The group’s free-form jazz may even have inspired post-Velvet Underground albums like Metal Machine Music: “There’s something to be said for a free-form thing, where you just follow the feedback,” he continued. “I have a good sense of pitch, and I wasn’t playing the guitar as a normal instrument, but as a feedback instrument. I thought, with a good sense of pitch, there were wonderful things you could do with it. And if you could be loose with it, you could generate a lot of stuff.”

Lars Ulrich

It’s a testament to jazz music that even metalheads like Metallica’s Lars Ulrich have a certain reverence for the genre. “My dad owned a jazz club in Copenhagen in the ’50s and would review jazz for a lot of newspapers. So I grew up in a very musical environment,” he once recalled. “He was always playing records by Miles Davis, Ornette Coleman, John Coltrane and Charlie Parker, and then he started getting into the Doors and Jimi Hendrix. He was very open-minded.”
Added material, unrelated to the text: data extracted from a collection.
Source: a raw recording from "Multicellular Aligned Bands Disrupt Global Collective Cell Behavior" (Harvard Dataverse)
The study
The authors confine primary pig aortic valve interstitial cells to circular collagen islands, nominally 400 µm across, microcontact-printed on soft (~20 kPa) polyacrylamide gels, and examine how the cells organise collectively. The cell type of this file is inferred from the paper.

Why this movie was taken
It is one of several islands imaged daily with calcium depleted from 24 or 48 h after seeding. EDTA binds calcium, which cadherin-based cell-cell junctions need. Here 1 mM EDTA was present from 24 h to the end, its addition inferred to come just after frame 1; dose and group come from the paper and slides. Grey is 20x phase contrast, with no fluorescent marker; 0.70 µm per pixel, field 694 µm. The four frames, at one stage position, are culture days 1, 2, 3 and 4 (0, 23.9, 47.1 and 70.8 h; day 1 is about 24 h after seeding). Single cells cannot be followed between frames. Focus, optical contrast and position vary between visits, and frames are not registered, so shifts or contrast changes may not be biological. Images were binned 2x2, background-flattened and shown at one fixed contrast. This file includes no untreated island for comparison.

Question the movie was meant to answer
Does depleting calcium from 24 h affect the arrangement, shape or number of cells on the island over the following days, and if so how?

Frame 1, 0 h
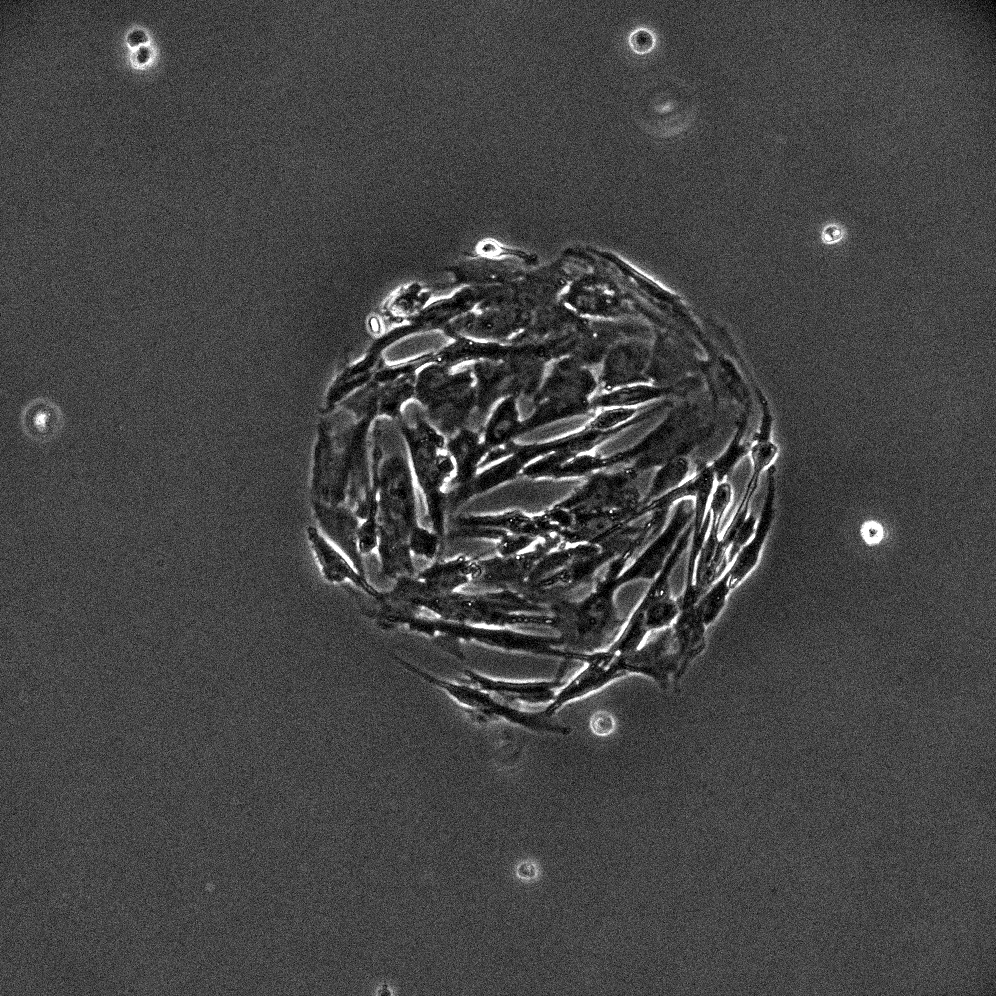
Valve interstitial cells are the fibroblast-like cells that maintain aortic valve matrix. Here they adhere through integrins to a collagen island, while the bare gel around it offers them little to grip. They pull on this soft substrate with actomyosin, and edge guidance and crowding can align them even with few junctions: on other circular islands, 3T3 fibroblasts without clear cell-cell junctions still follow the rim. Cadherin tension adds a collective pull; in a strongly junctional rat fibroblast line on stiff islands it turns rim cells to point inward, and chelating calcium with EGTA keeps them along the edge instead (PMC8478414). EDTA will test that junctional part by removing calcium that cadherins need. It is not a clean test, because integrins also depend on divalent cations and calcium signalling supports contraction and survival.

In this baseline, presumably just before EDTA, the cells have attached, spread and filled most of an island about 330 µm across, but not yet a closed layer: lens-shaped gaps of bare substrate remain between them. Cells at the margin are slender and mostly follow the boundary, as expected if they cannot spread past the collagen. Inside, order is partial: spindle cells through the centre and right already share a slanting axis, while groups at the left and lower right point elsewhere and broader, flatter cells occupy the upper part. Many cells touch, but phase contrast cannot show whether cadherin junctions join them. The few round cells off the island have not spread, consistent with collagen restricting adhesion; some may be dead or dying.

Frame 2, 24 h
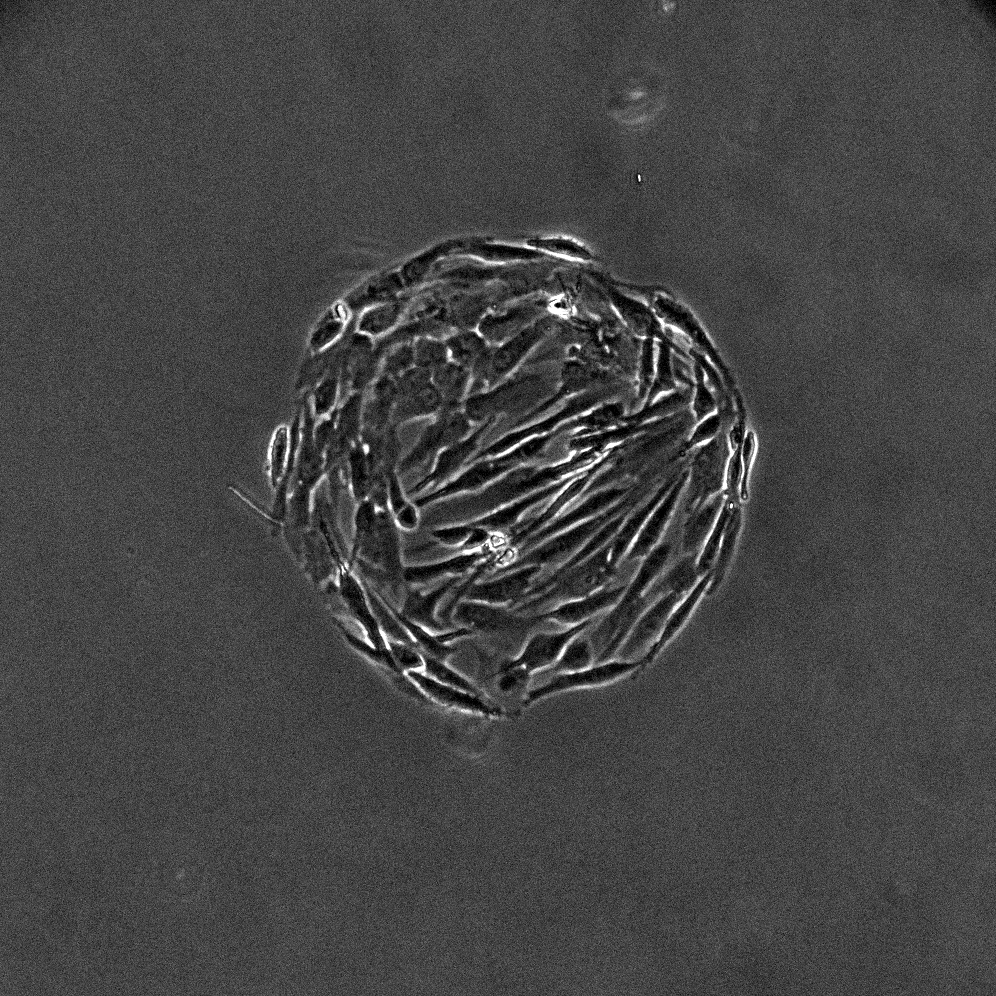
The cells stay attached under EDTA and keep organising, so this dose has neither stripped them from the collagen nor scattered them. They have closed most of the gaps between them, probably by spreading, rearranging and dividing; the cell bodies look more numerous, but no division is visible and I cannot count them reliably. Through the centre and lower right, the cells have built on the slanting axis already present at 0 h: long spindle cells now run along it in a broader, more uniform array that fans out from the right side. Margin cells follow the boundary more closely than before, while shorter, polygonal cells occupy the upper left, so alignment remains regional.

Crowding and edge guidance could produce this with weakened cadherin junctions; rim-following is what loosely joined fibroblasts do on circular islands, so it does not show that junctions are intact. Alternatively, junctions may persist: if the medium has the usual 1.8 mM calcium, 1 mM EDTA would leave a substantial fraction free. Two larger islands in this dataset, not yet given EDTA, also fill and gain order over this same culture day, so early calcium depletion causes no obvious arrest here, though modest slowing cannot be excluded. A few bright bodies with irregular outlines on the layer may be dying or detaching cells or debris; most loose cells outside are gone, probably washed away.

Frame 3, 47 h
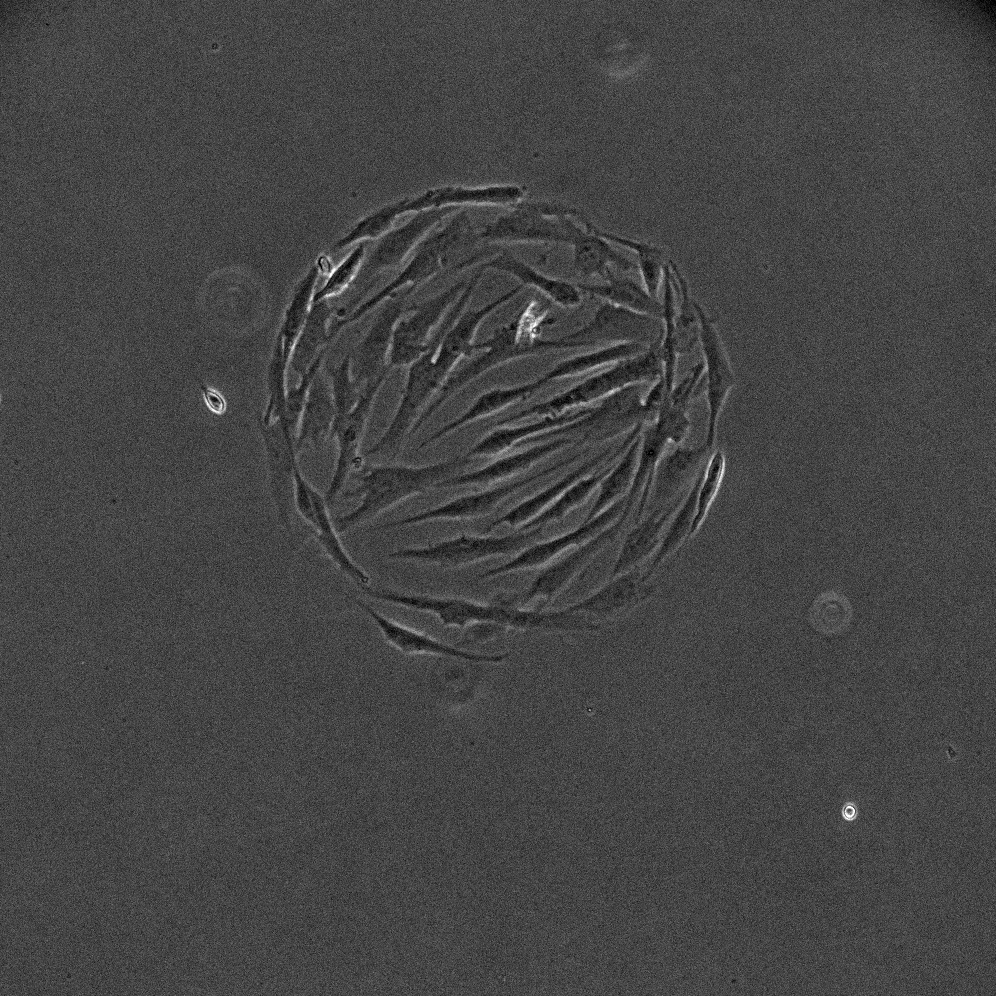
The layer looks looser, yet its interior is more uniformly aligned than at 24 h. The spindle cells still fan out from the right side along nearly the same axis, but wider spaces now separate many of them, and the gap closure seen at 24 h has not held; very roughly a quarter of the island now looks as blank as the gel outside. Fewer cell bodies stand out, about 50 by eye. The crowded polygonal patch at upper left has given way to sparser, elongated cells lying obliquely, so that this region now joins the fan, and this accounts for most of the gain in order. Margin cells still follow the boundary, though the lower rim is more broken.

Cells have probably been lost through death or detachment, with survivors elongating into the space; weakened cadherin contacts, reduced integrin grip or poorer survival could each contribute. Only a couple of rounded cells lie off the island, and their origin is unknown. Cells may also have flattened, but the weaker halos could be optical, and very thin cell sheets could fill some apparent gaps. Persistent order despite looser packing suggests that continuous tight contact is not needed to maintain alignment, though it does not show that the junctions are gone.

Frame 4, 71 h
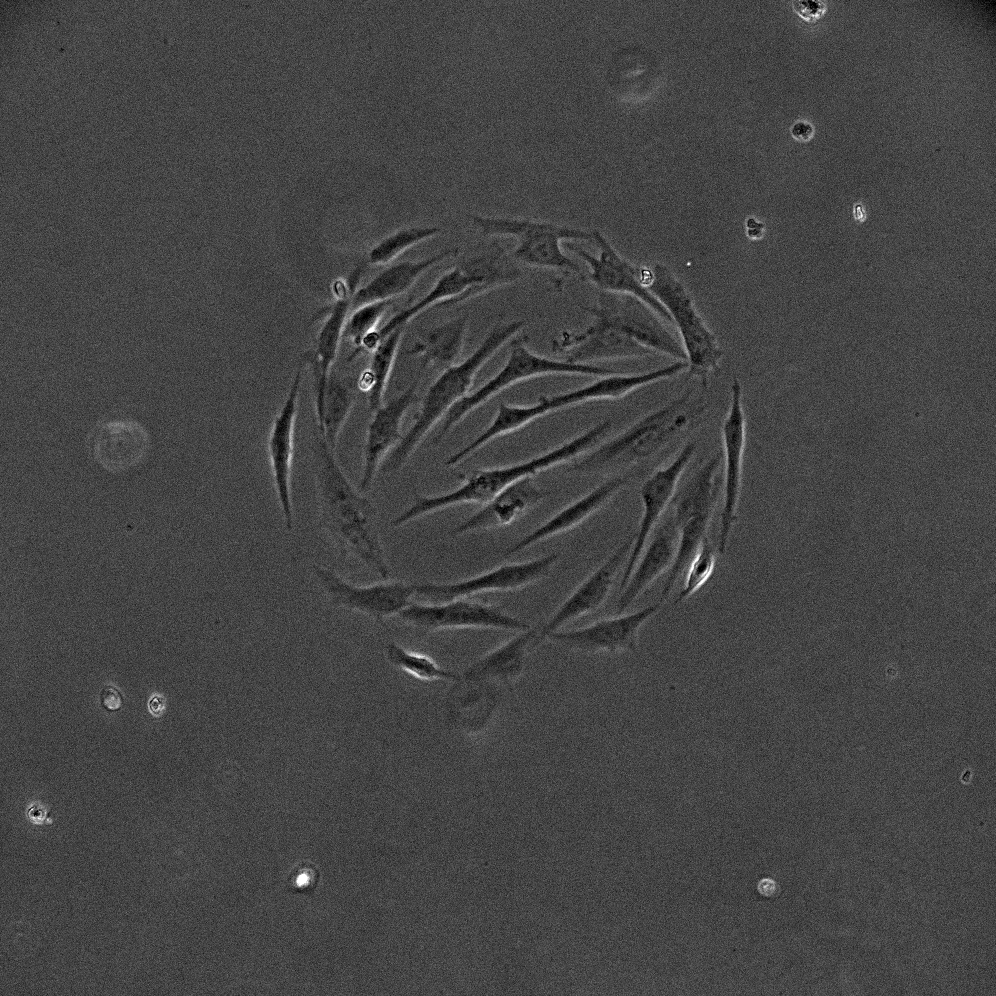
The island has probably lost cells faster than it replaced them: the layer has opened into separate spindle cells with broad bare gaps. About 35 to 40 cells can be picked out, against about 50 at 47 h, and the blank area has grown from very roughly a quarter to over a third of the island, which itself has not shrunk. Continuing loss makes it more likely that cells were already being lost at 47 h, rather than only flattening. One faint central cell has a dark, clumped body in or on it and others look granular or fragmented, so some are probably dying. More rounded cells and fragments lie off the island, though their origin is unknown.

The survivors remain spread, and several still touch at their tips; some converge at one point on the right, where concave edges suggest they still pull. The fan keeps its axis inside and most margin cells follow the boundary, so order outlasts dense packing. It may be inherited from the crowded layer, with edge guidance and remaining contacts helping to hold it.

Under EDTA, then, this island first filled and aligned, then thinned. Three sister islands given EDTA at 24 h also open up over this interval, so the loss is not peculiar to this one. Weakened cadherin contacts, poorer integrin grip or reduced survival could explain it; without an untreated island at this age, none can be assigned to calcium depletion.

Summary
Valve interstitial cells grip the collagen island through integrins and pull with actomyosin. The island edge, crowding and cell contacts can together turn this pulling into shared alignment. At 0 h, presumably just before EDTA, the cells had filled most of the island but left gaps; central and right-hand spindles already shared a slanting axis, while other groups did not. By 24 h the layer had nearly closed; long spindle cells formed a broad array along that axis, fanning from the right side, margin cells followed the boundary more closely, and polygonal cells packed the upper left. By 47 h the layer had loosened to about 50 distinguishable cells and the polygonal patch had given way to sparser, elongated cells that joined the fan. By 71 h I can distinguish only about 35 to 40 cells, mostly separate spindles, with bare gaps over roughly a third or more of the island, and one central cell bore a dark clump suggesting death. The island therefore filled and aligned, then lost cells, probably through death or detachment outpacing division, while the survivors kept their order.

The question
The movie answers this partly. It describes what happened under EDTA but cannot show that calcium depletion caused it. Arrangement: interior alignment rose from 0 to 47 h along an axis present before EDTA and held at 71 h, so this treatment did not abolish order. Shape: polygonal cells were prominent at 24 h, and separate, elongated spindles dominated by 71 h. Number: cells appeared denser at 24 h, then fewer at 47 and especially 71 h; the widening gaps support real loss, although weaker contrast at 47 h limits counting.

Other islands help. Two islands still without EDTA also filled and gained order from day 1 to day 2, so early ordering here looks unimpaired. Three sister islands treated at 24 h also thinned by day 4, whereas those two islands, given EDTA at 48 h, stayed packed on day 4. That makes decline with culture age alone less likely. But they too had by then spent about 47 h in EDTA, as this island had when it loosened, so exposure time alone does not set the loss. They are also larger and labelled as different samples, so this is no matched control. Without one, or junction staining, altered cadherin contacts, integrin grip and survival cannot be separated. The rim is weak evidence either way, since fibroblasts with few junctions also follow a circular edge (PMC8478414).

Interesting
1. The interior keeps its slanting axis within a few degrees from 0 to 71 h, before EDTA, through crowding and after thinning. Cells may retain an orientation set in the first day, perhaps through aligned matrix they deposited. I am confident of the persistence, but memory is a guess. Remove the cells, stain fibronectin and collagen, and reseed.

2. Interior spindles meet boundary-following cells at a steep angle on the right, with several tips converging at 71 h. This could be an orientation defect where tension concentrates. The mismatch is clear; the mechanics are uncertain. Traction force microscopy, laser cuts and repeated islands would test whether the site is stressed and recurrent.

3. The polygonal upper-left patch at 24 h becomes sparse, elongated, aligned cells by 47 h. Loss of neighbours may free cells to lengthen, or polygonal cells may be lost preferentially. The regional change is fairly certain, but its route is unknown. Time-lapse every 10 to 15 minutes with nuclear and death reporters, with and without EDTA, would distinguish these.

Ulrich was hesitant to embrace the genre at first, admitting that he was always more enthusiastic about Deep purple’s ‘Ian Paice than Max Roach or Elvin Jones: “My dad would play a lot of jazz for me, which I could respect, and he’d pound these ideas into me, like ‘playing sideways.’ And he’d always say, ‘Don’t be too square in your drumming.’ Because in rock and metal, everything is always in 4/4. And he’d challenge me, when I was learning, to break things up into weird time signatures. And that happened later on with [Metallica] albums like Master of Puppets.

Derek Trucks

For Derek Trucks of The Allman Brothers, jazz was a reminder of why he’d got into music in the first place. “For me, the key is looking back to when it was pure and when it was done for the love of music,” he began. “If you’re serious about music, you have to search back to when it was really honest, whether it’s Delta-blues by Bukka White and Son House, or jazz. You have to go the source. Coltrane was listening to a lot of Indian music at the end; Charlie Christian was trying to play like a horn player. So I try to dig into that.

“There’s something about that whole era of music,” he concluded, “most of the musicians then had such sincerity. When you have people like Barney and Tal Farlow, great things happen. That’s the problem now; there’s not a community of musicians bouncing off each other, like there was back then.”